I think this is just more indicative that AI assists can be powerful, but in the hands of an already decent developer.
I kind of lost respect for these developers deep into the AI ecosystem who clearly have no idea what’s being spat out and are just looking to get 8 hours of productivity in the span of 2 or 3.
what’s your plan when today’s ai functionality costs 10000x more?
Sooooo... no.
(Also, look at what the smart guys/gals who found this topic before me said about profits vs income etc.)
I predicted commoditization happening back in 2016 when I saw no matter what I learned, it was going to be impossible to stand out from the crowd on the enterprise dev side of the market or demand decent top of market raises.[1]
I knew back then that the answer was going to be filling in the gaps with soft skills, managing larger more complex problems, being closer to determining business outcomes, etc.
I pivoted into customer facing cloud consulting specializing in application development (“application modernization”). No I am not saying “learn cloud”.
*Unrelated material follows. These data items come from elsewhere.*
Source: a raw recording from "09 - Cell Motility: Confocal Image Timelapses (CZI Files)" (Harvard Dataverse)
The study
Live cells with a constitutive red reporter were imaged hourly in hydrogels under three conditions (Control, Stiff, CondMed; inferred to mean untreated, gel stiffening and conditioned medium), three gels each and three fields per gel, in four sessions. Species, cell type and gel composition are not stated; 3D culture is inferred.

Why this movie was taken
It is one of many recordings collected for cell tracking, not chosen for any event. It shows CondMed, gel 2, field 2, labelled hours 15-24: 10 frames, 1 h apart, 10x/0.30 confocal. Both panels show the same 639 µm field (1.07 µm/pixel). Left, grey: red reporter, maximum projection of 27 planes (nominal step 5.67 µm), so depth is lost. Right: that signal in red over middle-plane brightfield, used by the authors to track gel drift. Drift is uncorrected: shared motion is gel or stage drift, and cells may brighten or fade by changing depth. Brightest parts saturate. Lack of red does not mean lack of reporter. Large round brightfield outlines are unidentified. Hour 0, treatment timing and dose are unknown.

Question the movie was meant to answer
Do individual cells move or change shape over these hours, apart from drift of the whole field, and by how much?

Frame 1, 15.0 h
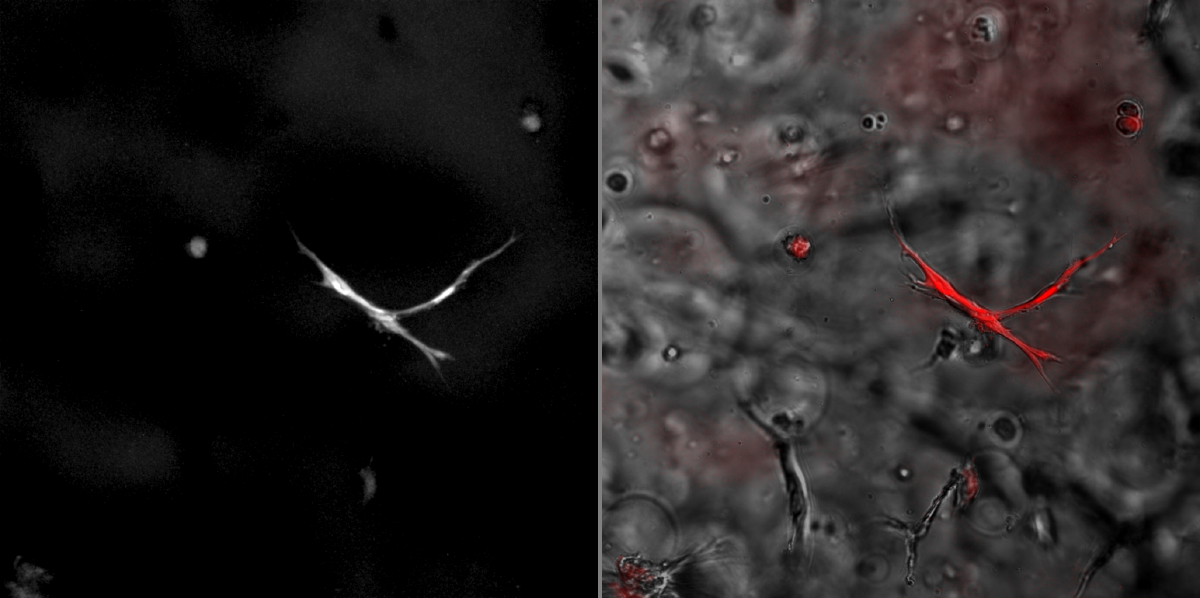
These are living cells, probably embedded in a 3D hydrogel. To move through such a matrix, a mesenchymal-type cell typically extends actin- and microtubule-supported protrusions, grips the gel through integrins, pulls with actomyosin, and opens space by degrading or deforming the network. Conditioned medium carries factors secreted by other cells, which could alter any of these steps. The reporter shows cell shape but not adhesion, force or signalling, so the test here is whether cells extend, retract or travel relative to their neighbours.

At 15 h some cells are already well spread, so the matrix evidently permits elongation. The brightest structure spans over 200 µm and has a long side arm and forked, tapering ends. That arm has its own bright thickening, so this may be two elongated cells touching or overlapping rather than one branched cell; the projection cannot separate them in depth. Two compact, rounded reporter-positive bodies, roughly 20 µm across, lie apart from it and could be unspread, dividing or dying cells. The isolated one sits inside a larger round outline about 45-50 µm wide, perhaps a pocket in the gel, and the other touches an unlabelled partner. A third, dimmer oval body about 28 µm long lies against the upper end of a weakly labelled branched cell and may be a separate small cell. Brightfield also reveals other elongated cells with little or no reporter signal, so fluorescence undercounts the population. One frame gives shape but not motion; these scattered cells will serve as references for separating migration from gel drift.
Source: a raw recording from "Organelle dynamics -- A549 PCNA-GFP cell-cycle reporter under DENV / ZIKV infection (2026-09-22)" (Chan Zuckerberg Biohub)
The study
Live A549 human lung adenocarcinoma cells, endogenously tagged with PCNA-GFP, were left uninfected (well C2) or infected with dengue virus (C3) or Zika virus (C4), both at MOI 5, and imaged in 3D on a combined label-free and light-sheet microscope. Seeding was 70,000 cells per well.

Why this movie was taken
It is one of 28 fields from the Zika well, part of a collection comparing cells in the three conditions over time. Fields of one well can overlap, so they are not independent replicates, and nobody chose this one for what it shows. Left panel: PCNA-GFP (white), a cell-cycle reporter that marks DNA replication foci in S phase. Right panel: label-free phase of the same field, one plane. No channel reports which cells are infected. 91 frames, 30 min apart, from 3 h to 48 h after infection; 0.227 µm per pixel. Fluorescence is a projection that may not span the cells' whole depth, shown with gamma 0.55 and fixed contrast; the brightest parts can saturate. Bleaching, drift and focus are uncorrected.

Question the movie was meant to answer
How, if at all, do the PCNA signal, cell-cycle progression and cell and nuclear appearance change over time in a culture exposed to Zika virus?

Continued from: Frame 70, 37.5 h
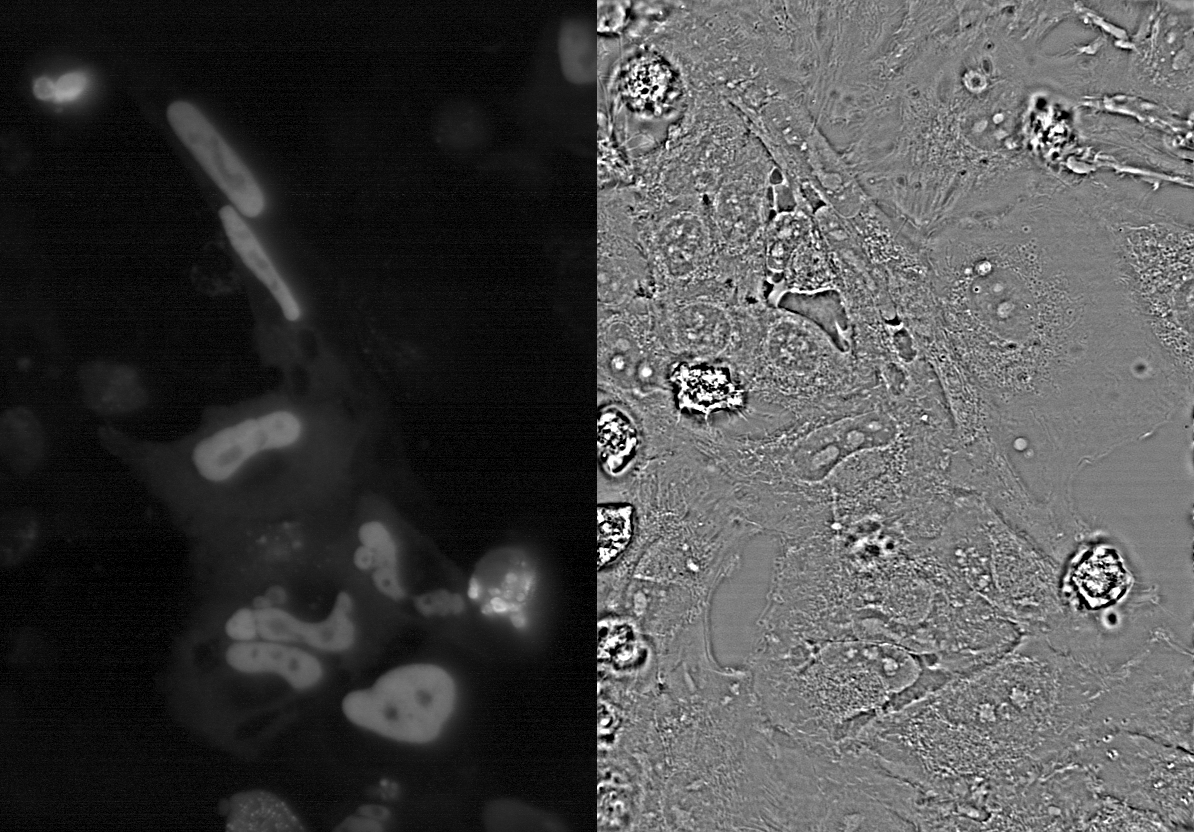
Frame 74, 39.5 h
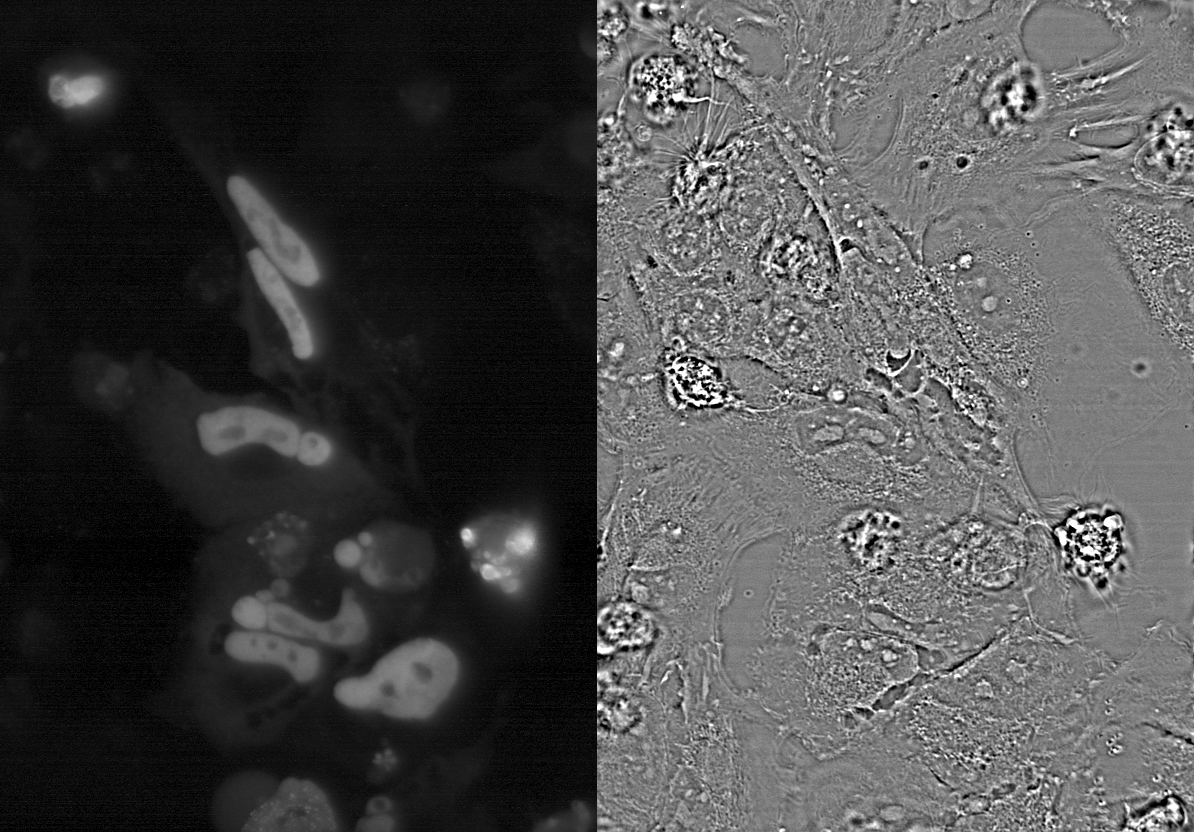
A fourth PCNA-GFP-expressing cell, whose nucleus was already knobbed and fragmented at 37.5 h, probably dies by a different route. By 38.0 h it has pulled in and become granular, and its nuclear PCNA is reduced to one or two smooth balls beside a dim, diffuse body. By 39.0-39.5 h that body is round and pale with little refractility, unlike the condensed bright clumps of earlier deaths. This fits swelling and leakage through failing membranes. Abnormal mitosis with surviving micronuclei is possible, but no daughters form.

The nucleus above it pinches off a round lobe between 38.5 and 39.0 h, still touching it at 39.5 h. Bending around a PCNA-poor zone could squeeze it through a weak lamina.

The lower-edge cell is still in probable G2, about 8 h after S, its nucleus now extending a lobe, so the G2 delay is lengthening. The bottom-edge nucleus retains replication foci. Two PCNA-GFP-poor cells at the upper left round up by 39.0-39.5 h, one on retraction fibres; mitosis and early death cannot yet be separated.

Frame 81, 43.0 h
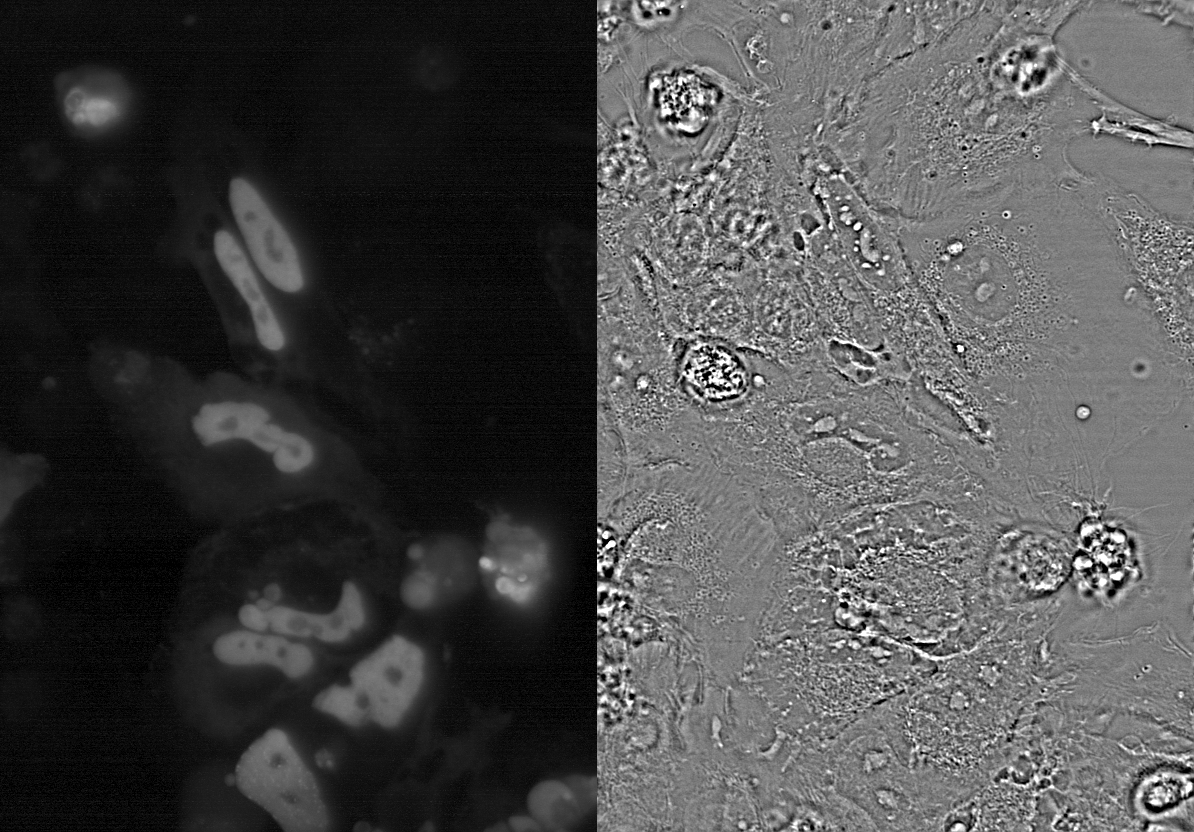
The cell with the curved nucleus probably absorbs or spreads over its dead neighbour's remains while its own PCNA-poor zone expands. The dim, spotted remnant loses its compact granular form after about 41 h and is largely gone by 43.0 h, when a large, clearly bordered granular zone fills the nuclear concavity. Engulfment could explain this, as could growth of a viral replication compartment or a vacuole; no marker separates them. The swollen corpse beside it fades further and shifts against the brighter dead cell, consistent with lost adhesion.

The nucleus above keeps its round lobe, but by 42.0-43.0 h a neck joins it to the main body, so my "pinched off" reading was too strong.

The lower-edge cell still has not divided about 11.5 h after S, and its nuclear margin becomes jagged, suggesting lasting G2 arrest with distorting forces. The bottom-edge nucleus loses its distinct foci by about 42 h, probably ending replication. One upper-left PCNA-GFP-poor cell flattens, daughters unclear; the other stays rounded over 3.5 h, favouring arrest or death.

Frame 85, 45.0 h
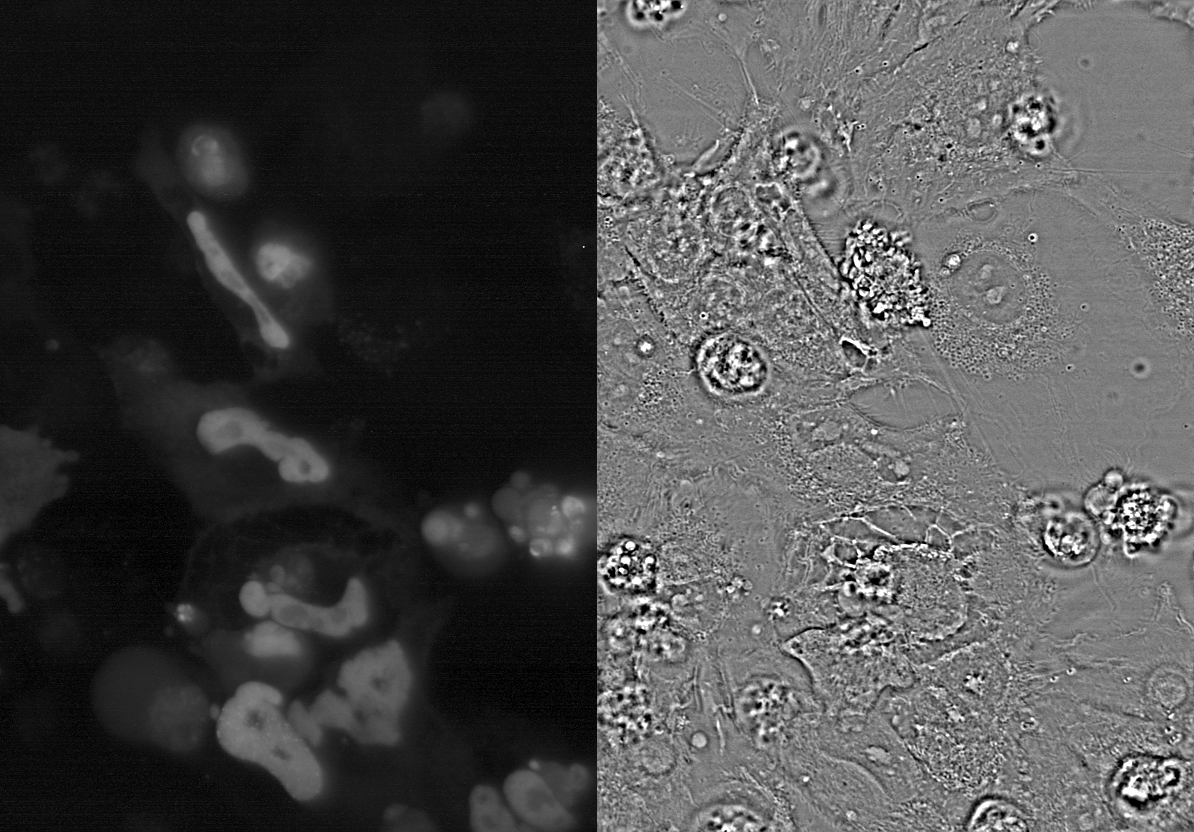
Two more PCNA-GFP-expressing cells collapse, at different speeds. Of the two smooth nuclei lying side by side above the group, the broader is intact at 44.5 h, but by 45.0 h it is a small, bright clump in a retracted, heavily blebbed cell. The speed suggests apoptosis, though respreading is not yet excluded. This cell showed no replication foci or division since 3 h, so neither S phase nor mitosis is needed for collapse. Its slender neighbour's nucleus meanwhile stretches into a thin dumbbell. The cell beneath the curved nucleus fails more gradually: it retracts at 43.5 h as its nuclear PCNA turns patchy, then its nucleus compacts and loses clear nucleoli while cytoplasmic PCNA rises, through leakage or cell contraction. The older swollen corpse loses its anchorage and shifts away from its bright companion at 44.5 h, returning by 45.0 h.

In the curved-nucleus cell, strands now separate clear spaces within the zone, and small, round PCNA-containing bodies collect there. This favours vacuolation, perhaps with engulfed debris or nuclear fragments, over a viral replication compartment alone; Zika is known to drive ER-derived vacuoles in other cells [PMC6971992].

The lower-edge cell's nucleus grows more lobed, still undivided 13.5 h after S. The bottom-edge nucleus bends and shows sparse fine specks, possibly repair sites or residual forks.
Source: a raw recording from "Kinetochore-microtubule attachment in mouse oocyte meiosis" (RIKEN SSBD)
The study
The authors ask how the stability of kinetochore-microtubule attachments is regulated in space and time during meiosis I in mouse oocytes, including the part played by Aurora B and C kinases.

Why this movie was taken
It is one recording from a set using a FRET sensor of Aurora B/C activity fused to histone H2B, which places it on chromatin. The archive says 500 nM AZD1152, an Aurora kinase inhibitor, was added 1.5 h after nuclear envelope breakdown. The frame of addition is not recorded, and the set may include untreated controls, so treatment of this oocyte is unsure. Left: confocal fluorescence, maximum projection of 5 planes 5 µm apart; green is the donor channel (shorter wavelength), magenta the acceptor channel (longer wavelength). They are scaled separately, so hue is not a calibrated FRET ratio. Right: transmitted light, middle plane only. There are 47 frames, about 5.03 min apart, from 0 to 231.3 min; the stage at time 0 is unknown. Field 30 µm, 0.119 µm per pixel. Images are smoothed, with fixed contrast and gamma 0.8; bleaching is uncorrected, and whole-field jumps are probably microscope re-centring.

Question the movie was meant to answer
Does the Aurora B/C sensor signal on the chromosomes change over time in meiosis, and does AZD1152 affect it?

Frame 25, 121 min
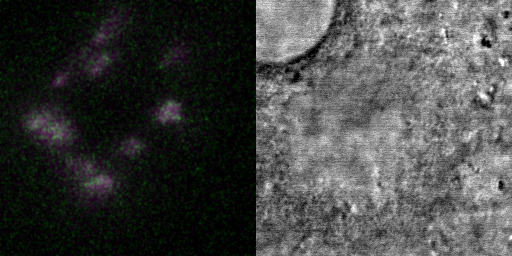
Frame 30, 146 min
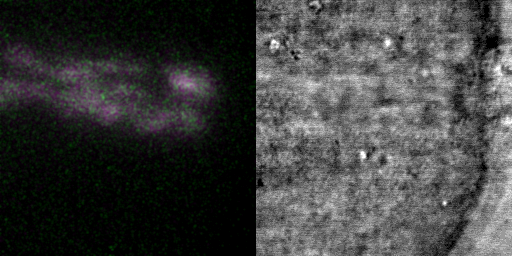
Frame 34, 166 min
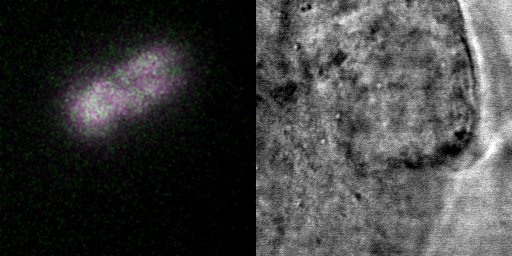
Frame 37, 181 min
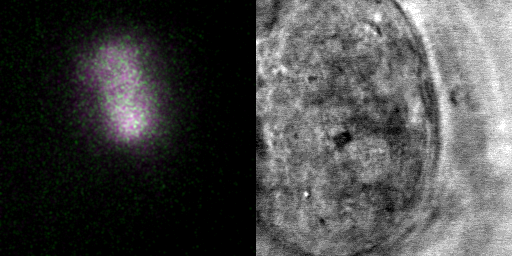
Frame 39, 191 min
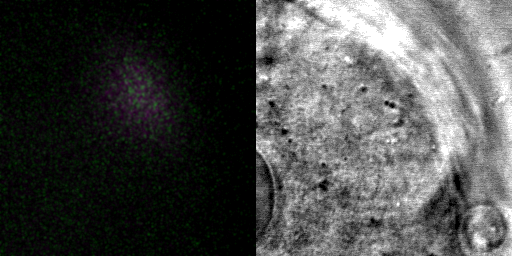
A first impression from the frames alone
Oocyte goes from open prometaphase ring to a division attempt without passing through a visible metaphase plate, then takes it back. Seen: an open ring up to about 126 min becomes a streaked band at 141-151 min. A furrow and lobe appear at 156-186 min, and one chromatin mass lies beside a smooth cortex by 226 min. No compact plate is seen before the stretch. Known: an intact checkpoint normally delays anaphase for hours, and strong Aurora inhibition is reported to bypass it and to cause polar-body retraction. Inference: the cell cycle and cortex went ahead while homologues had no stable attachments or stayed linked. This looks more informative about treatment than the small sensor change. It needs a second look because the whole sequence takes under 2 h and the treatment is unconfirmed.

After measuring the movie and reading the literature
Unaligned egg chromosomes precede a failed first division
In four of four mouse eggs the chromosomes were still scattered just before division began and ended in one joined body inside the egg, and in three of the four a clear bulge or polar body was taken back, much as already reported for eggs with Aurora B and C blocked, although no untreated egg was available to test the cause.

What could not be tested comes first: there is no clearly untreated oocyte, tubulin, securin or cyclin B, so the cause and the checkpoint claim remain inference.

An oocyte normally gathers its paired chromosomes on a plate, separates them and pinches off a polar body. Here chromosomes lie scattered around a clear area for 136 min. Their short axis is plate-like in 0 of 28 frames at three thresholds, while the same test flags 15-20 of 35 frames in sister movie L23, where a plate-like band is visible.

The first reader called the next step a stretch. From frame 27 to 31 it is mostly a narrowing: SD across the division axis falls from 4.70 to 1.90 um while SD along it goes from 6.96 to 7.28. Compared with frames 20-24, which the field edge cuts, it is about 20% longer, so some lengthening is possible. A cortical lobe forms, holds all the visible chromatin in frames 36-38, and is taken back.

Across the set, 4 of 4 oocytes begin from scattered chromosomes and 4 of 4 end with chromatin as one joined body in the egg. A clear lobe or polar body is taken back in 3 of 4; L22 shows only a brief furrow, and L16 flattens only in its last frame. Three of 4 are never plate-like; L23 is the exception. The three sister oocytes do lengthen.

The best explanation is ordinary for this experiment: with Aurora B and C blocked, chromosomes stay unaligned, the cell cycle goes on, and cytokinesis fails (about 0.8). PMC3937256 reports misalignment and extrusion followed by retraction when both kinases are disabled, and likens it to AZD1152 and ZM447439. Reviews list the same combination. Against a simple drug story, the donor/acceptor index falls only in L16 and is flat here.

Could the data processing have made this? Maximum projection of planes 5 um apart can hide a face-on plate and can merge separate chromatin, so 'no plate' and 'one mass' hold for the projection only. The lobe is seen in one transmitted plane. Gamma and late saturation limit intensity claims. They do not explain the scatter, the lobe or its retraction, and no frames repeat.

The source paper (Yoshida et al. 2015) could not be opened; the record gives the treatment, not this outcome. What might be new is a detail seen clearly in 1 of 4 oocytes. Interest is low.

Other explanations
(a) Division failure without effective drug (light damage, sensor overexpression, culture): about 0.12. For: no control. Against: a similar outcome in 4 of 4 and a match to the published inhibitor phenotype.
(b) A plate existed in main but lay face-on or between planes 5 um apart: about 0.1. For: a hollow ring can be a plate or belt seen end-on, and L23 changes from band to ring. Against: the later axis lies in the image plane and rows already lie along it at frames 27-28.
(c) Mitotic exit with spindle collapse rather than anaphase in main (a sub-reading of the best explanation): about 0.5. For: from frame 27 to 31 the length hardly changes while the width falls 2.5-fold. Against: about 20% longer than frames 20-24, and clear lengthening in L16, L22 and L23 (SD along axis about 4.3 to 9.0, 3.9 to 5.4, 4.0 to 7.2 um). Undecidable without tubulin or securin.
(d) A chromatin-bearing polar body left the field: below 0.05. Visible acceptor signal is not lost (2,084 at frame 34, 2,308 at 47), a weak test because of projection, gamma and saturation.

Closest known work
Nearest: PMC3937256 (opened, passages). Mouse oocytes with dominant-negative AURKC: misaligned univalents, polar body extruded then retracted, stated to resemble ZM447439 and AZD1152; 10 uM ZM447439 cited as bypassing the checkpoint. Same: misalignment, attempted extrusion, retraction. Differs: mainly a mutant, not drug 1.5 h after NEBD. Left over: only 5-min chromatin geometry during the failure.
PMC4534787 (opened, passages): review listing misalignment, premature segregation and cytokinesis failure with polyploid oocytes, partly recapitulated by high-dose ZM447439 and AZD1152.
PMC4542505 (opened, passages): review; loss of both kinases gives a non-functional checkpoint and retracted polar bodies.
PMC2903667, Yang et al. 2010: tried, not available.
PMC11461192 (opened, passages): a small fraction of AURKA/B double-knockout oocytes divides despite severe misalignment; differs because cytokinesis succeeds.
PMC5733479 and PMC7363986 (opened, passages): context only.

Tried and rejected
Field cutting as the cause of the constant length: frames 27 and 31 touch no edge, but frames 20-24 do, so the earlier baseline is unsure. Threshold choice: same direction at 0.7, 1 and 1.3 times Otsu. Dating the drug from donor/acceptor: main is flat (0.93 to 0.90), not possible. 'No plate' as a general feature: rejected because of L23. A retracted lobe in all four: narrowed to 3 of 4 after the L22 overlay. All chromatin in the lobe as a repeated feature: not supported by L22. Repeated frames: none. Homologue counting: not possible.

But focusing on the commodization angle. When I was looking for a job in late 2023, after being Amazoned, as a Plan B, I submitted literally 100s of applications. Each open req had hundreds of applicants and my application let alone resume was viewed maybe 5 times (LinkedIn shows you).
My plan A of using my network and targeted outreach did result in 3 offers within three weeks.
The same pattern emerged in 2024 when I was out looking again.
I’m in the interviewer pool at my current company, our submitting an application to job offer rate is 0.4%.
[1] I am referring to the enterprise dev market where most developers in the US work
You could be made unemployable even without AI, all it takes is a bit of bad luck.
This fear of AI taking over your job is manufactured.
However, that worry is replaced by the fear that so many people could lose their jobs that a consequence could be a complete collapse of the social safety net that is my only income source.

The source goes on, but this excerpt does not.